■ What the task asks
From the first line of the data through the line containing "Frame 4, 23.65 h", transcribe each line exactly. Pictures do not belong in the copy.
- - - -
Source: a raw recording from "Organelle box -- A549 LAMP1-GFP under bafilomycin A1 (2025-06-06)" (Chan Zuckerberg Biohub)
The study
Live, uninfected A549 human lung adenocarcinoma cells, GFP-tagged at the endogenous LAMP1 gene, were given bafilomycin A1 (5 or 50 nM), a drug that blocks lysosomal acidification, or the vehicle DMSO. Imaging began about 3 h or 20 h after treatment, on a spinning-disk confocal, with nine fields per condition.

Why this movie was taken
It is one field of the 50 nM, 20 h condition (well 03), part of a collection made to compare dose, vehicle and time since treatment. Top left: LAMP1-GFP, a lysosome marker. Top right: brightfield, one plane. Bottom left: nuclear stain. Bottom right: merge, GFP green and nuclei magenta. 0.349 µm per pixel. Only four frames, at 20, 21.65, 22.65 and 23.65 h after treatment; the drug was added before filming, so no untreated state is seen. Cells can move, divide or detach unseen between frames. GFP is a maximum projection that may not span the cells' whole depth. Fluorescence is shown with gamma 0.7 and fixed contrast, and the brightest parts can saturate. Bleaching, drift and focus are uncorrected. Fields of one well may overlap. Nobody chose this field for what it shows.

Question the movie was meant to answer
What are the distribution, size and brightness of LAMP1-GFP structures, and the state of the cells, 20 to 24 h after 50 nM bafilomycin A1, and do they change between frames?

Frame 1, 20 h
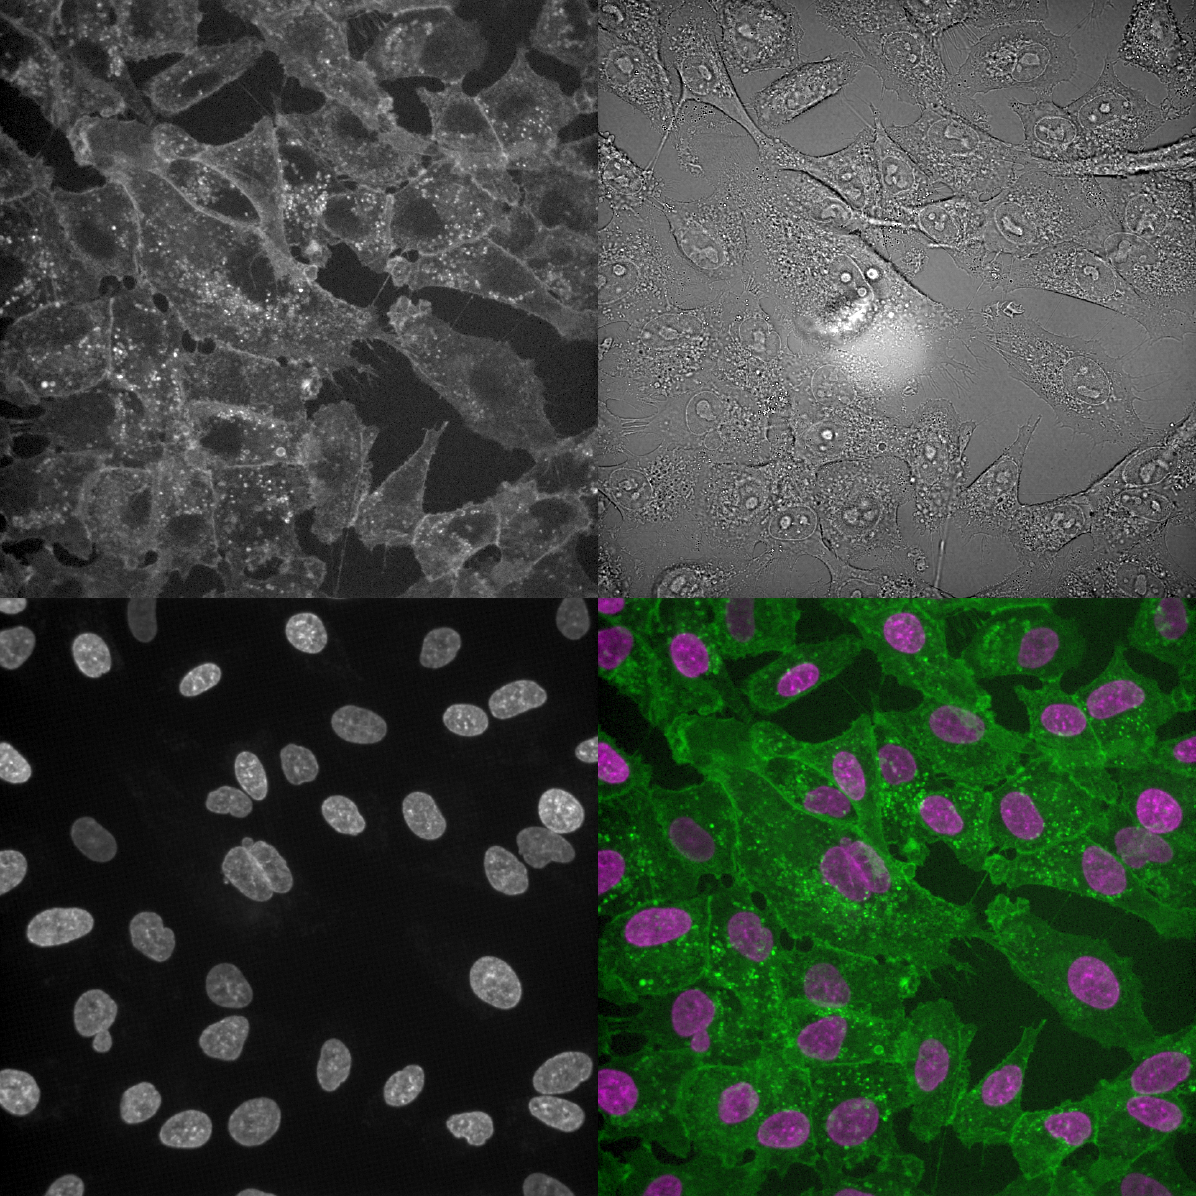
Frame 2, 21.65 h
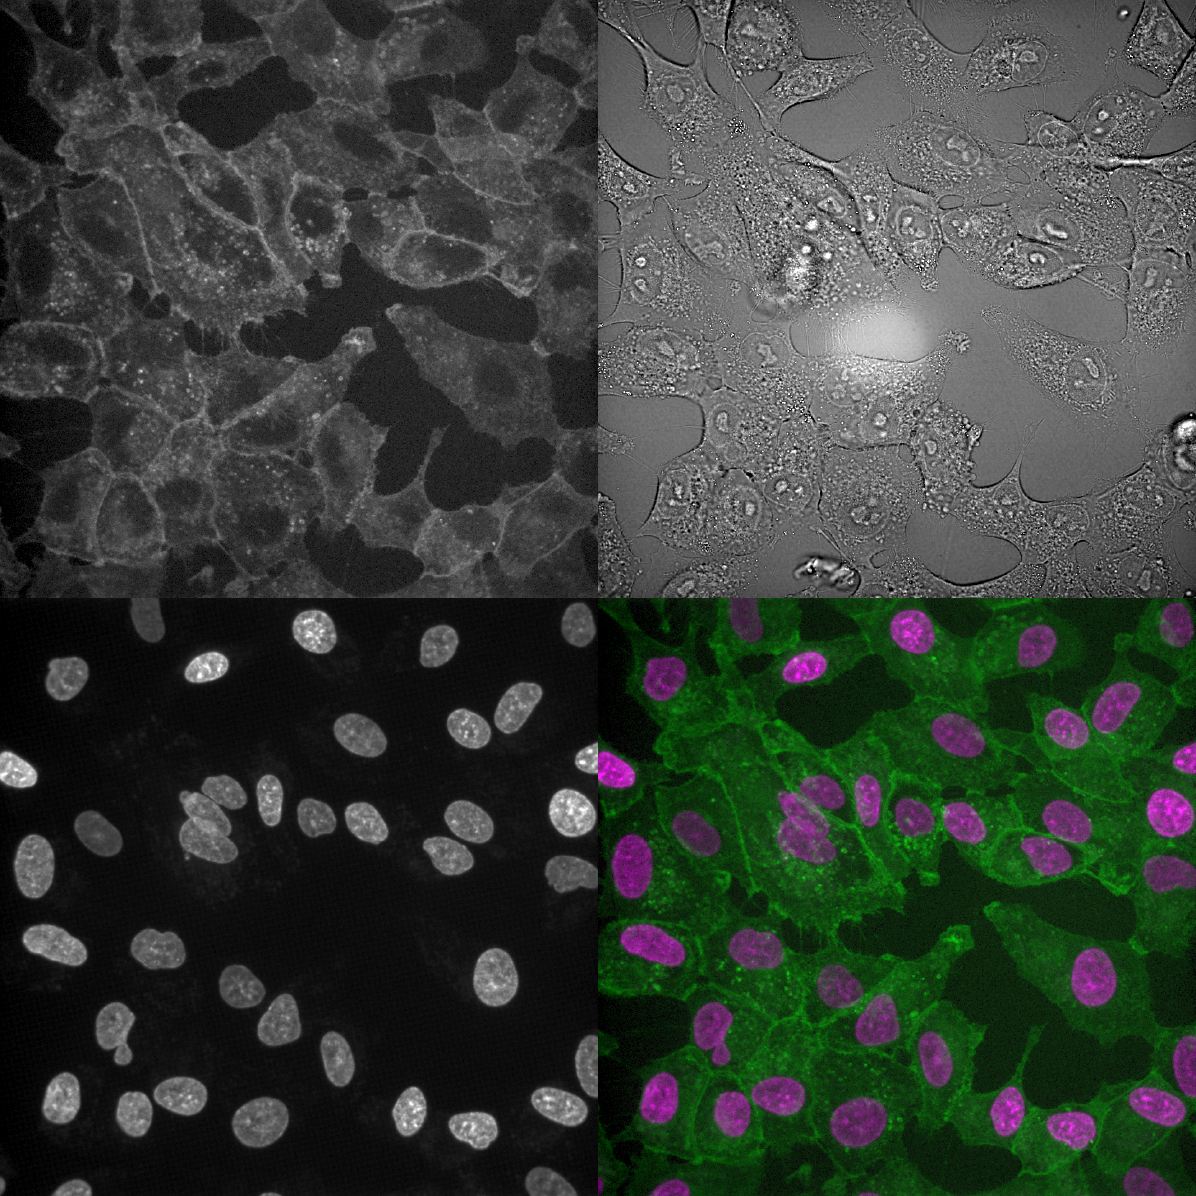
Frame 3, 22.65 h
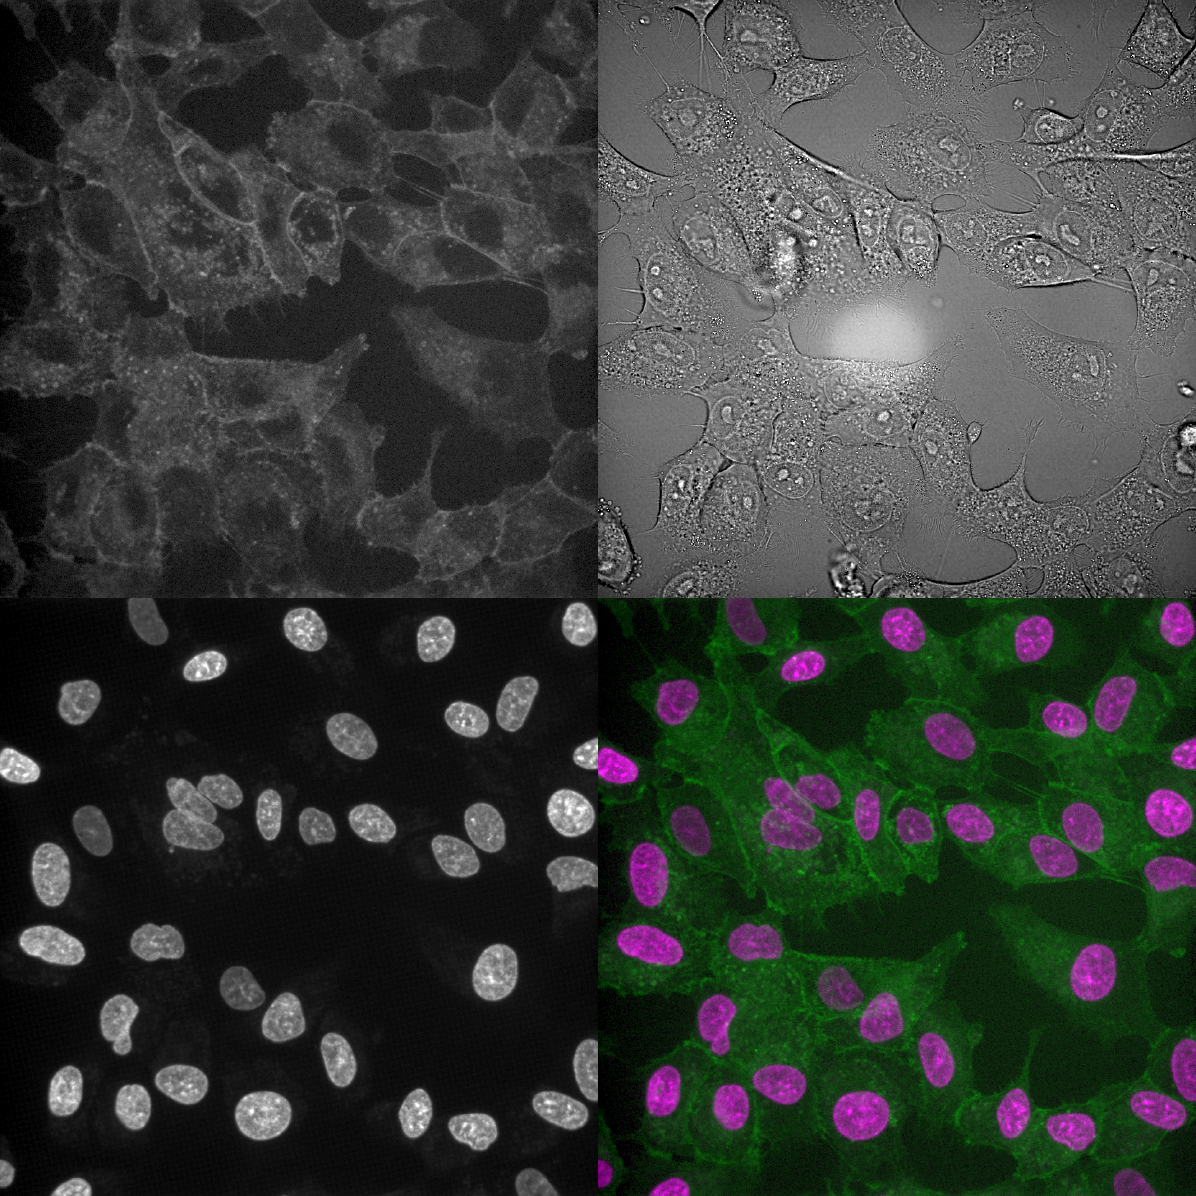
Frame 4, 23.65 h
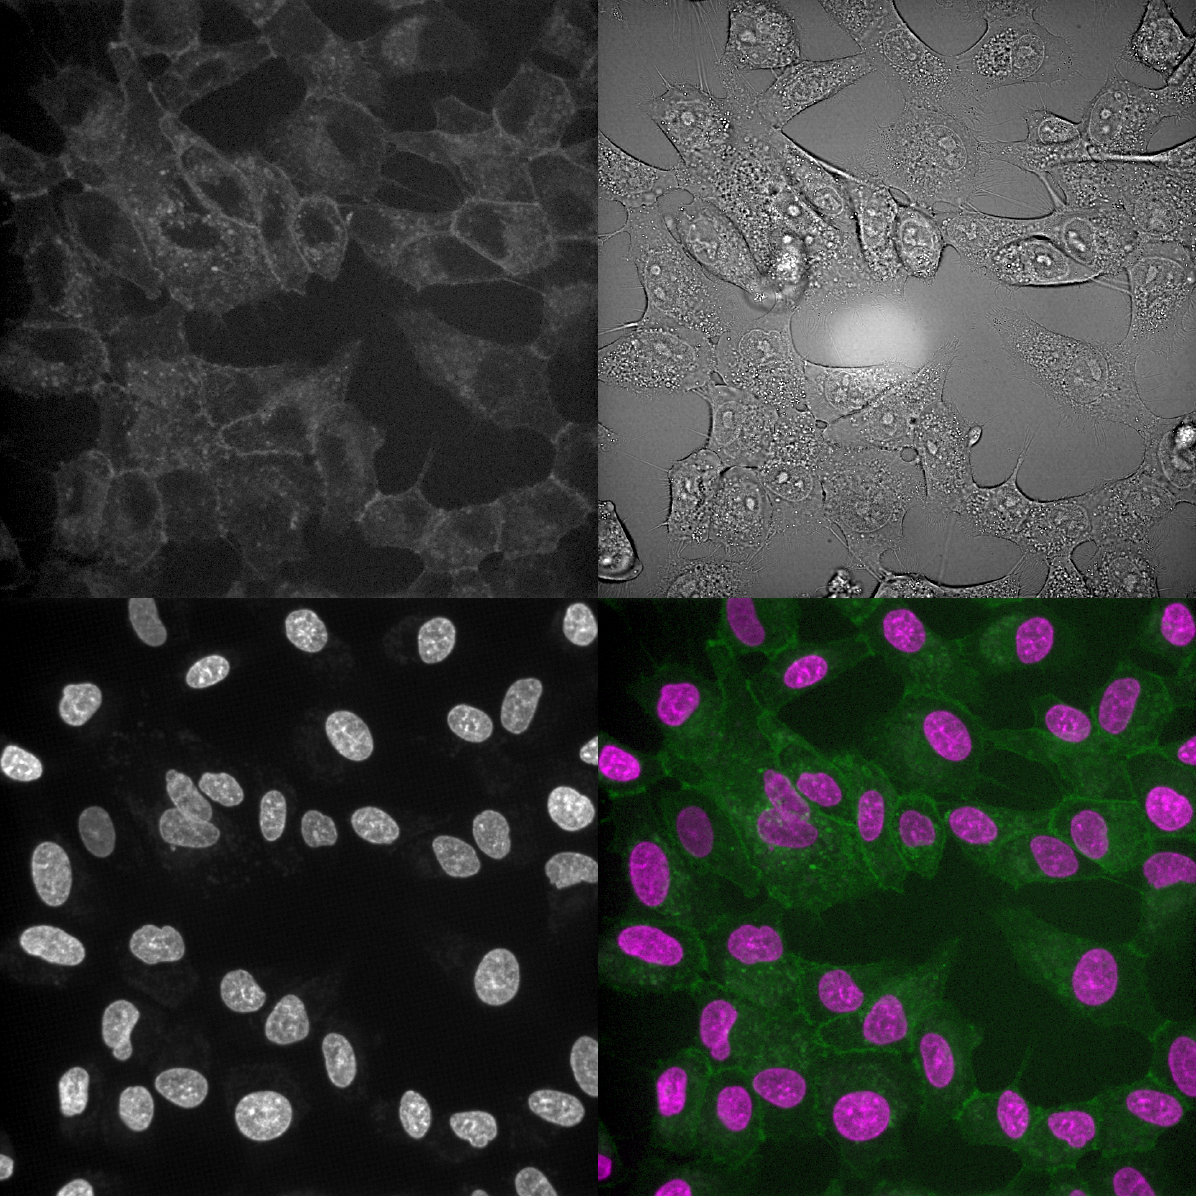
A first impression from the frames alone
Extranuclear specks and haze of nuclear stain build up in cytoplasm late in the V-ATPase block. Seen: faint granular nuclear-stain signal lies outside nuclei, barely detectable at 20 h and clearer from 21.65 h, widest around the giant cell and often on one side of the nucleus in others. It becomes clearer while LAMP1-GFP fades, which argues against simple GFP bleed-through. Established: with the V-ATPase blocked, trapping of a weak base by low pH should be weakened, so ordinary acid trapping of the dye is a poor explanation. Earlier comparison fields showed similar clouds at 20 h in 5 and 50 nM bafilomycin, but few in vehicle or at 3 h. Inference: the signal could be undigested DNA in stalled lysosomes or autophagosomes, mitochondrial DNA, dye bound to stored lipid, or autofluorescence. Continuing dye uptake could make a constant structure easier to see.

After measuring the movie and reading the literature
Nuclear dye specks appear outside nuclei after bafilomycin
In three filmed fields of lung cancer cells given a lysosome-blocking drug for 20 hours, many cells show faint grains outside the nucleus in the nuclear-dye channel, grains that are nearly absent from three vehicle or 3-hour fields; what the grains are, and whether the drug rather than a difference between wells causes them, is untested.

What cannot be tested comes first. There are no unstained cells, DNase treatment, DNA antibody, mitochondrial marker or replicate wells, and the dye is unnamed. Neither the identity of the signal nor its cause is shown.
- - - -
■ Exercise result
Source: a raw recording from "Organelle box -- A549 LAMP1-GFP under bafilomycin A1 (2025-06-06)" (Chan Zuckerberg Biohub)
The study
Live, uninfected A549 human lung adenocarcinoma cells, GFP-tagged at the endogenous LAMP1 gene, were given bafilomycin A1 (5 or 50 nM), a drug that blocks lysosomal acidification, or the vehicle DMSO. Imaging began about 3 h or 20 h after treatment, on a spinning-disk confocal, with nine fields per condition.

Why this movie was taken
It is one field of the 50 nM, 20 h condition (well 03), part of a collection made to compare dose, vehicle and time since treatment. Top left: LAMP1-GFP, a lysosome marker. Top right: brightfield, one plane. Bottom left: nuclear stain. Bottom right: merge, GFP green and nuclei magenta. 0.349 µm per pixel. Only four frames, at 20, 21.65, 22.65 and 23.65 h after treatment; the drug was added before filming, so no untreated state is seen. Cells can move, divide or detach unseen between frames. GFP is a maximum projection that may not span the cells' whole depth. Fluorescence is shown with gamma 0.7 and fixed contrast, and the brightest parts can saturate. Bleaching, drift and focus are uncorrected. Fields of one well may overlap. Nobody chose this field for what it shows.

Question the movie was meant to answer
What are the distribution, size and brightness of LAMP1-GFP structures, and the state of the cells, 20 to 24 h after 50 nM bafilomycin A1, and do they change between frames?

Frame 1, 20 h
Frame 2, 21.65 h
Frame 3, 22.65 h
Frame 4, 23.65 h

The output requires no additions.